Journey to the West
Life rolled by effortlessly as the sun pierced the sky and the earth displayed its diversity.
Mountains and meadows, villages and valleys, wastelands and watering holes flew by timelessly. At 200 kilometers per hour, the world changed by the minute. Long gone are the days where caravans challenged the old game of life verses death. In this region, any slight miscalculation could result in starvation in two of the world’s largest deserts – the Gobi and the Taklamakan. Sitting in the closed, safe, metal-bounded compartment of the train, it feels as if we are cheating at the game while watching the landscape fly by. Me and my wife, Mary, entered this west-bound train to China’s far western and remote region to trace history’s most infamous route – the Silk Road. But in this effortless moment to reach this region, a sense of unfairness encapsulates my mind. We’re not risking life and limb for this journey, nor is there no glorious destination; we’re just here for the ride. And by ride, I mean a casual and cool journey by train to Xinjiang to trace the ancient route, not the torturous and cruel journey by foot or camelback as those traders did a millennium ago on the Silk Road.
We sat that warm afternoon in the cabin of our train, waiting patiently for our ever-nearing destination.
Chinese trains are unlike anything else; a quirky hodgepodge of locals and itinerants, young and old, groomed and smelly. It’s a chaotic and hectic mess at times, especially in the seat sections. Weary Chinese are sprawled on the floor, fighting for every inch of sleeping space. The attendants are swooping by every five minutes selling everything from the latest gadget to the strangest snack, evading the lying bodies and the stretched-out feet. Then there’s the groups who don’t seem to tire, playing cards and speaking at maximum volume the entire night. Every now and then there is that lone foreigner, like myself that day, who appears so out of place. I feel as though I am the main attraction in a zoo, a fact Mary, a Chinese, puts up with daily in the Middle Kingdom.
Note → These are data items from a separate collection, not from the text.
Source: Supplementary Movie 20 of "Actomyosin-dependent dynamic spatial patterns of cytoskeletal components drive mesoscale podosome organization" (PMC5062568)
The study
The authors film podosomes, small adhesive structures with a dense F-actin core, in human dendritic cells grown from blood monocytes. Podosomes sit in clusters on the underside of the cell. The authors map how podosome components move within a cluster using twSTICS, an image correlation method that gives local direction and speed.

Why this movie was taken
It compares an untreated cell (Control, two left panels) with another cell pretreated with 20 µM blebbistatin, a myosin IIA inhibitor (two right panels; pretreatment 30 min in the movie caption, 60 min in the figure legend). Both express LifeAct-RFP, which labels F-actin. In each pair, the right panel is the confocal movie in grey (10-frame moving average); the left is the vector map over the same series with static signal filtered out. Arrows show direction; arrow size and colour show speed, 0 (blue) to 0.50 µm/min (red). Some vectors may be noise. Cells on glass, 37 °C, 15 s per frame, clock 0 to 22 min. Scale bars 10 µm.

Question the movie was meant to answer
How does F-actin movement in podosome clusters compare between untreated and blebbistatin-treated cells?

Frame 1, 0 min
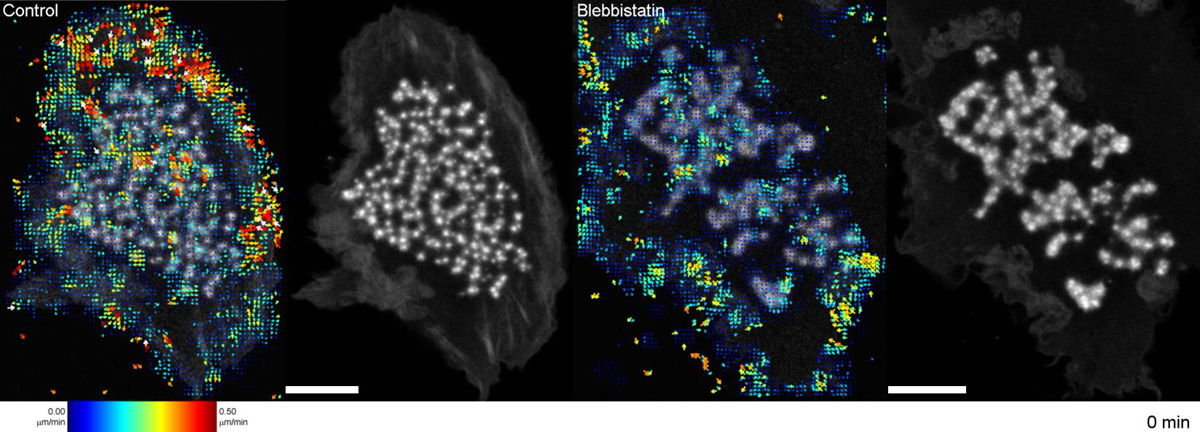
The dendritic cell grips the glass with a cluster of podosomes, each with an F-actin core that pushes on the membrane. From other work, the core's branched, Arp2/3-nucleated centre is encased by unbranched filaments; ventral filaments bound by vinculin run from the core to the membrane, and dorsal filaments crosslinked by myosin IIA link neighbouring podosomes (PMC6858452). Polymerisation in the core and contraction along these links are thought to balance, letting podosomes move together. Blebbistatin traps myosin II before its power stroke, weakly bound to actin (PMC6050972), so the comparison asks how much F-actin movement needs that pull.

The control cell has well over a hundred separate, fairly evenly spaced cores, as expected of a network under tension, and long actin bundles curve along its margin. Its F-actin moves fastest in that margin, at and probably beyond the 0.5 µm/min top of the scale, with patches of intermediate to fast flow among the cores.

The treated cell, already exposed to drug, keeps its cores, so they do not need full myosin activity to persist. They crowd into chains and clumps separated by bare gaps, and the margin is ruffled, without obvious bundles. Most cluster vectors are slow, with small faster patches; ruffles move more. Lost tension probably explains this, but these are different cells, and isolated vectors outside them are likely noise.

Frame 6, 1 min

Despite its hectic nature, these train rides are a journey in and of itself, offering opportunities to meet locals, share stories, and form memories that last far longer than those quick and comfortable flights. This route lasted all of 40 hours, starting in Sichuan Province, extending north to Gansu, then cruising through the historic Hexi Corridor, the start of the Silk Road, all the way to Xinjiang, the furthest and most remote province in China. Each of these regions in China boast countless scenes and eccentric personalities, enough to fill numerous books, but it’s the largest and furthest west region of Xinjiang we are most interested in.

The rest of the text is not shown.